_Collection entries_.
--------------------------------------------------

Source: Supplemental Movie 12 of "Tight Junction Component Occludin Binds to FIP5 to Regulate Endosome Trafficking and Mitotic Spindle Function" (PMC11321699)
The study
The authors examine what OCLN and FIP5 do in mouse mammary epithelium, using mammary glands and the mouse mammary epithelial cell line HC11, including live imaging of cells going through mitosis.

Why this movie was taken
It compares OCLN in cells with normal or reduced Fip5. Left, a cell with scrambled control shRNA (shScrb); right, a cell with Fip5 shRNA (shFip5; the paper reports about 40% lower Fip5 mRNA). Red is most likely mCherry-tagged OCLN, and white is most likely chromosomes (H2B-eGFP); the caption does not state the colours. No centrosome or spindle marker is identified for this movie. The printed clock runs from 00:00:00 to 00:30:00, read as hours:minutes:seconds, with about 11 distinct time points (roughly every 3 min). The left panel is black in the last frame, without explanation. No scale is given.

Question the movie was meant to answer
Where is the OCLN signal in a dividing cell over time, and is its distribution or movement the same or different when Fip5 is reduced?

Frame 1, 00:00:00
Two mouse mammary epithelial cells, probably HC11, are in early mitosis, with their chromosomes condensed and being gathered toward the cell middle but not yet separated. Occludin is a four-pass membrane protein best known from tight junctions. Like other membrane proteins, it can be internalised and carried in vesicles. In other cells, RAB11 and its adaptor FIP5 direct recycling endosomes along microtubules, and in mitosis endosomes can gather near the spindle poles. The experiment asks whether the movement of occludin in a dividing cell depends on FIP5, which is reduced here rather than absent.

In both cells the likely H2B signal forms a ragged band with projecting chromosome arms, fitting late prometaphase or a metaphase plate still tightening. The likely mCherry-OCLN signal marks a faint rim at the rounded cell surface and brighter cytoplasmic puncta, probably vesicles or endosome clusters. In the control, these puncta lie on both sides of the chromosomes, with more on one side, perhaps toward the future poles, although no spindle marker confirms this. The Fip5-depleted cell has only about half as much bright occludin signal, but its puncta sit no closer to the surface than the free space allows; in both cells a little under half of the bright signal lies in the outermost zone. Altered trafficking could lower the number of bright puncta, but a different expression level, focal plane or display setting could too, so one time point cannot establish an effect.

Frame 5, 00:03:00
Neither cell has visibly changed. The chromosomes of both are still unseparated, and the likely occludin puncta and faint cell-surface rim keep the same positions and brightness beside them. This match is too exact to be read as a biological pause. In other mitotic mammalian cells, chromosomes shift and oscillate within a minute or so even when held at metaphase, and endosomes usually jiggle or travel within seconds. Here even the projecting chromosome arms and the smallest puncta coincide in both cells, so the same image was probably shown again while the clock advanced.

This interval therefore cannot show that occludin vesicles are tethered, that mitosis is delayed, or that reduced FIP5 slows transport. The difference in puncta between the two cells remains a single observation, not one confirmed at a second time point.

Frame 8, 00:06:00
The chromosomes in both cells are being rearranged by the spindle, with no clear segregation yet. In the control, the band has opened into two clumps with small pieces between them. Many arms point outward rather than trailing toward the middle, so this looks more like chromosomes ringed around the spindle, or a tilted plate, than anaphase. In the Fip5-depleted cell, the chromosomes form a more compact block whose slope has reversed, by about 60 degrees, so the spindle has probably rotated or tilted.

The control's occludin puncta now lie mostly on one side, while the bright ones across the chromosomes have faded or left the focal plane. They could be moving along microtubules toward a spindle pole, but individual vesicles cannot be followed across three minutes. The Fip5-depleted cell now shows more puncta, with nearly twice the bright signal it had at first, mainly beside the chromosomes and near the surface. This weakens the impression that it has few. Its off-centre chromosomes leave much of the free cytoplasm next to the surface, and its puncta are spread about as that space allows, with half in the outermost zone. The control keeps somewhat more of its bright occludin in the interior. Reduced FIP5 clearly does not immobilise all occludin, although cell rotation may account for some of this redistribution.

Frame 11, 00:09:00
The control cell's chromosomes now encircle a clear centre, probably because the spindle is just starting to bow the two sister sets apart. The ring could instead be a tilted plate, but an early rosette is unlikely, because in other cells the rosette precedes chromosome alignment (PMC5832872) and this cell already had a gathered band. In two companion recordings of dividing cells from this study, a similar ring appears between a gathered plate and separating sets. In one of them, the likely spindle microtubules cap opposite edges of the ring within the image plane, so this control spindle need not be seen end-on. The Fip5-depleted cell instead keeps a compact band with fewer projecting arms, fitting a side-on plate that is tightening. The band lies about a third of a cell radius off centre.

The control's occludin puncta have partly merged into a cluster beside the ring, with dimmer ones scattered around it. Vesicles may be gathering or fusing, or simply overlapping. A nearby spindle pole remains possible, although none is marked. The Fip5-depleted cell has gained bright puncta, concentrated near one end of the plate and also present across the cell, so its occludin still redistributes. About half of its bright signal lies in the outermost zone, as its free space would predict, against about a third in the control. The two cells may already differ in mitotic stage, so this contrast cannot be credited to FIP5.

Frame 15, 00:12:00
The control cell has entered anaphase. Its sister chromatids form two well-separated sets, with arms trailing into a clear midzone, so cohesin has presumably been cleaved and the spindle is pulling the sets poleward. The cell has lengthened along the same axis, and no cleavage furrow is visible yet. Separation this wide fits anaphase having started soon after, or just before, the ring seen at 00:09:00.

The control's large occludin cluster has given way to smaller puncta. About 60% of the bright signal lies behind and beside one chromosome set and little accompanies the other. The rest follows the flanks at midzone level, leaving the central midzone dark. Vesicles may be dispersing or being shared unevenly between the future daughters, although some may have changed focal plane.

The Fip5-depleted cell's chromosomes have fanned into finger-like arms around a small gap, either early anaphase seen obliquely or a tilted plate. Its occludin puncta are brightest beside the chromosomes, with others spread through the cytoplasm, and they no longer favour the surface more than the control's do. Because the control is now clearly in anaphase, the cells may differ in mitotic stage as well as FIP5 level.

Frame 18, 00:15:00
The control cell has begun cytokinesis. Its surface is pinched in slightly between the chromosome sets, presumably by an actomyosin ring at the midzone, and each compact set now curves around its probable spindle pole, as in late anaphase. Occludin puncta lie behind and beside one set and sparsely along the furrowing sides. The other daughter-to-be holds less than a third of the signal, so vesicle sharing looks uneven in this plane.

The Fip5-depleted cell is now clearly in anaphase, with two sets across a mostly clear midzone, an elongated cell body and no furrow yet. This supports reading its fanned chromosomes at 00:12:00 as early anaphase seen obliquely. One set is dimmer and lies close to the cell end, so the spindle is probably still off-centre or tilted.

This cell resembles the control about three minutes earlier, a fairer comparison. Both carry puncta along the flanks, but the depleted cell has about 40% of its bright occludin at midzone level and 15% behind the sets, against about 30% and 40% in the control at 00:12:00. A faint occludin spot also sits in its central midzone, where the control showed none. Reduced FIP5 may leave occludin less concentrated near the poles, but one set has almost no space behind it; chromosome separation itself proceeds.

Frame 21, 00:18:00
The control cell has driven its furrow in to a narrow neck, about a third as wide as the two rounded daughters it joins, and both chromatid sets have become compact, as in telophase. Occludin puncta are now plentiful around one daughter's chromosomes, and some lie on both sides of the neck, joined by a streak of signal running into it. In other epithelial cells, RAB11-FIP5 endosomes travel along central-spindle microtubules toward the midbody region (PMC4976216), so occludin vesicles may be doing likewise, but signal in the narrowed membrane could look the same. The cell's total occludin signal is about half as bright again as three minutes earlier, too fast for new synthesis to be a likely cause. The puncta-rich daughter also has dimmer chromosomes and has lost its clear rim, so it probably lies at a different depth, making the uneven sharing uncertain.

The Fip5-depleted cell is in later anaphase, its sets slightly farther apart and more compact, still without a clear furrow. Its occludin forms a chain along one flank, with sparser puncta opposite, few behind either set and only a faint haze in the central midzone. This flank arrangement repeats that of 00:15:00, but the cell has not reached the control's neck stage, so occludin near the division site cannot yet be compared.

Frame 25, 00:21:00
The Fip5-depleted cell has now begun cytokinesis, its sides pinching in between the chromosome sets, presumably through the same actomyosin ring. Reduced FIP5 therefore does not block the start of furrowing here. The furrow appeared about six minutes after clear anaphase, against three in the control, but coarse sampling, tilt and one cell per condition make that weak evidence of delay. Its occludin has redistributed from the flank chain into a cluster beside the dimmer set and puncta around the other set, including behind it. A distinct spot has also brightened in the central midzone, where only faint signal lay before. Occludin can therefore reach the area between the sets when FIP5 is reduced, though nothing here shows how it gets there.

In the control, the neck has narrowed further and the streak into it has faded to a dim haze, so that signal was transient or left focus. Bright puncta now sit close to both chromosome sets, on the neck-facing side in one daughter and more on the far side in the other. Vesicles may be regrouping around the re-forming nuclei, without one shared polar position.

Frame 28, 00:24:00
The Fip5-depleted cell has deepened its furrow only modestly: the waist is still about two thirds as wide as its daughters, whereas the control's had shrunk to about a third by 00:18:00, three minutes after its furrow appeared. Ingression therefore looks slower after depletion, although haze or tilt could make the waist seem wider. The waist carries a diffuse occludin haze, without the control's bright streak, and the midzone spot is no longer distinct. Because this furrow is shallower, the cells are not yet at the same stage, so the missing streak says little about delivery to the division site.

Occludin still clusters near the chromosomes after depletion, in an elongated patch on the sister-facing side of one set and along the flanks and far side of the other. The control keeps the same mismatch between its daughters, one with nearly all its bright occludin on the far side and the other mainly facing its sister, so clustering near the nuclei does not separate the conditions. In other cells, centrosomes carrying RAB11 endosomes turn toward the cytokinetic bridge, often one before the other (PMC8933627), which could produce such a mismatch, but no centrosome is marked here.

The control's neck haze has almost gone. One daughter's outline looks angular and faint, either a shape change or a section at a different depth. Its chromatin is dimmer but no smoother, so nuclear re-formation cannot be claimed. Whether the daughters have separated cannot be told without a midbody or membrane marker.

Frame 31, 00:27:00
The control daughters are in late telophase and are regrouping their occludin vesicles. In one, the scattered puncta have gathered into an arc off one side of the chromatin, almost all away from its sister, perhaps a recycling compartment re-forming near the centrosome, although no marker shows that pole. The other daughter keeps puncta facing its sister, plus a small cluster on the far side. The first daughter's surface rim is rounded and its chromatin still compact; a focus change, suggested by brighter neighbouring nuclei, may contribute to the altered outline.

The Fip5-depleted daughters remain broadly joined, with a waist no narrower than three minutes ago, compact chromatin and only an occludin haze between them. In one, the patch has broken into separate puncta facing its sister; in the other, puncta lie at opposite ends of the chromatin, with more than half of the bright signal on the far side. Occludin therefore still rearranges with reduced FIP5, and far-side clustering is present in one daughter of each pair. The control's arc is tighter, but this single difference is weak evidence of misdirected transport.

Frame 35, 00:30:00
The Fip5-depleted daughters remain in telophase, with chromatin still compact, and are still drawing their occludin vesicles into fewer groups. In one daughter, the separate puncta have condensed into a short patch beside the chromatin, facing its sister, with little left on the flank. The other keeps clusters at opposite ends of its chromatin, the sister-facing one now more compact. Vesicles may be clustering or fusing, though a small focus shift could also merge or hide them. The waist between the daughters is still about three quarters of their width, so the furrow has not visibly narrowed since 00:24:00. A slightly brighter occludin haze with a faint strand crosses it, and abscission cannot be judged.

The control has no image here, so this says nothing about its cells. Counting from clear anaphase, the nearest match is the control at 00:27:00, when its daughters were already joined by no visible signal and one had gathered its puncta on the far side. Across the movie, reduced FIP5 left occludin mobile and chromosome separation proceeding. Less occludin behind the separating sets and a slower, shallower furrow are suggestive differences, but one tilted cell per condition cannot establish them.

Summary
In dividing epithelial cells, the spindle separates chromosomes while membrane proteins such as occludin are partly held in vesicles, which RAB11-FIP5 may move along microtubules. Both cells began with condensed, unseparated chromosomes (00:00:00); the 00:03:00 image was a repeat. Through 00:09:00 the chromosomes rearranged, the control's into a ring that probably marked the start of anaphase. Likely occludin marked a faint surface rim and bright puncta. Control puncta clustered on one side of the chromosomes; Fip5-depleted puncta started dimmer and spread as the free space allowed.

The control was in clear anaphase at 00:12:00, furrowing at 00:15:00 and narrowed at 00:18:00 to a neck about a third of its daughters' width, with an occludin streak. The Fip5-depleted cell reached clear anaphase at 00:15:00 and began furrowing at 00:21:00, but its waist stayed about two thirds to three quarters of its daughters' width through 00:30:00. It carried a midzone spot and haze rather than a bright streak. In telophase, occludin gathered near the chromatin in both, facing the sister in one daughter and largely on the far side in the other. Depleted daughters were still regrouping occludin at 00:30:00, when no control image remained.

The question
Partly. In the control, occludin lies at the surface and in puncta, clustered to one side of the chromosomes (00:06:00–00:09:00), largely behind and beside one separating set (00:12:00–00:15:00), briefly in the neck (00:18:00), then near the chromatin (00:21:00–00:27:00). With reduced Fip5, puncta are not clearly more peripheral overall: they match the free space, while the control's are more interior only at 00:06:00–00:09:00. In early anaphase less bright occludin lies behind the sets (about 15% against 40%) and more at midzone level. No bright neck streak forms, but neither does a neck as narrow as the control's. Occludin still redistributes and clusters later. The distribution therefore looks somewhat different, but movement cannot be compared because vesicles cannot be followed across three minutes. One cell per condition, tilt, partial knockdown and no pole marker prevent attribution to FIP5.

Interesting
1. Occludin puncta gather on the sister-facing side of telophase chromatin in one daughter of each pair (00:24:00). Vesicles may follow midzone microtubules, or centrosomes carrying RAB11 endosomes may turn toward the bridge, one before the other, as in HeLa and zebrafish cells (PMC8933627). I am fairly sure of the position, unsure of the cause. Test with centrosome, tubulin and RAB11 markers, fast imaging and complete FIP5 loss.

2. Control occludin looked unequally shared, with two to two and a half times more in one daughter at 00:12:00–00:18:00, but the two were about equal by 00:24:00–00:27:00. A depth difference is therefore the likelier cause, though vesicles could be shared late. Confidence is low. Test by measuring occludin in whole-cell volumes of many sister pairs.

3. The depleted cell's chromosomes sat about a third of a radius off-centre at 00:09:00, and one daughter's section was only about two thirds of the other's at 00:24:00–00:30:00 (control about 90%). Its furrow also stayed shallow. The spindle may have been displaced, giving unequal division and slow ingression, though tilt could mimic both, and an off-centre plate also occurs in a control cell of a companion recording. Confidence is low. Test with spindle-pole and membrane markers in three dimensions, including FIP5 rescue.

--------------------------------------------------

_WORK TO COMPLETE_.
All lines above from the one with "The control was" to the one with "Interesting", inclusive, should be copied exactly, and no other lines.

_OUTPUT FOR THIS TASK_.
The control was in clear anaphase at 00:12:00, furrowing at 00:15:00 and narrowed at 00:18:00 to a neck about a third of its daughters' width, with an occludin streak. The Fip5-depleted cell reached clear anaphase at 00:15:00 and began furrowing at 00:21:00, but its waist stayed about two thirds to three quarters of its daughters' width through 00:30:00. It carried a midzone spot and haze rather than a bright streak. In telophase, occludin gathered near the chromatin in both, facing the sister in one daughter and largely on the far side in the other. Depleted daughters were still regrouping occludin at 00:30:00, when no control image remained.

The question
Partly. In the control, occludin lies at the surface and in puncta, clustered to one side of the chromosomes (00:06:00–00:09:00), largely behind and beside one separating set (00:12:00–00:15:00), briefly in the neck (00:18:00), then near the chromatin (00:21:00–00:27:00). With reduced Fip5, puncta are not clearly more peripheral overall: they match the free space, while the control's are more interior only at 00:06:00–00:09:00. In early anaphase less bright occludin lies behind the sets (about 15% against 40%) and more at midzone level. No bright neck streak forms, but neither does a neck as narrow as the control's. Occludin still redistributes and clusters later. The distribution therefore looks somewhat different, but movement cannot be compared because vesicles cannot be followed across three minutes. One cell per condition, tilt, partial knockdown and no pole marker prevent attribution to FIP5.

Interesting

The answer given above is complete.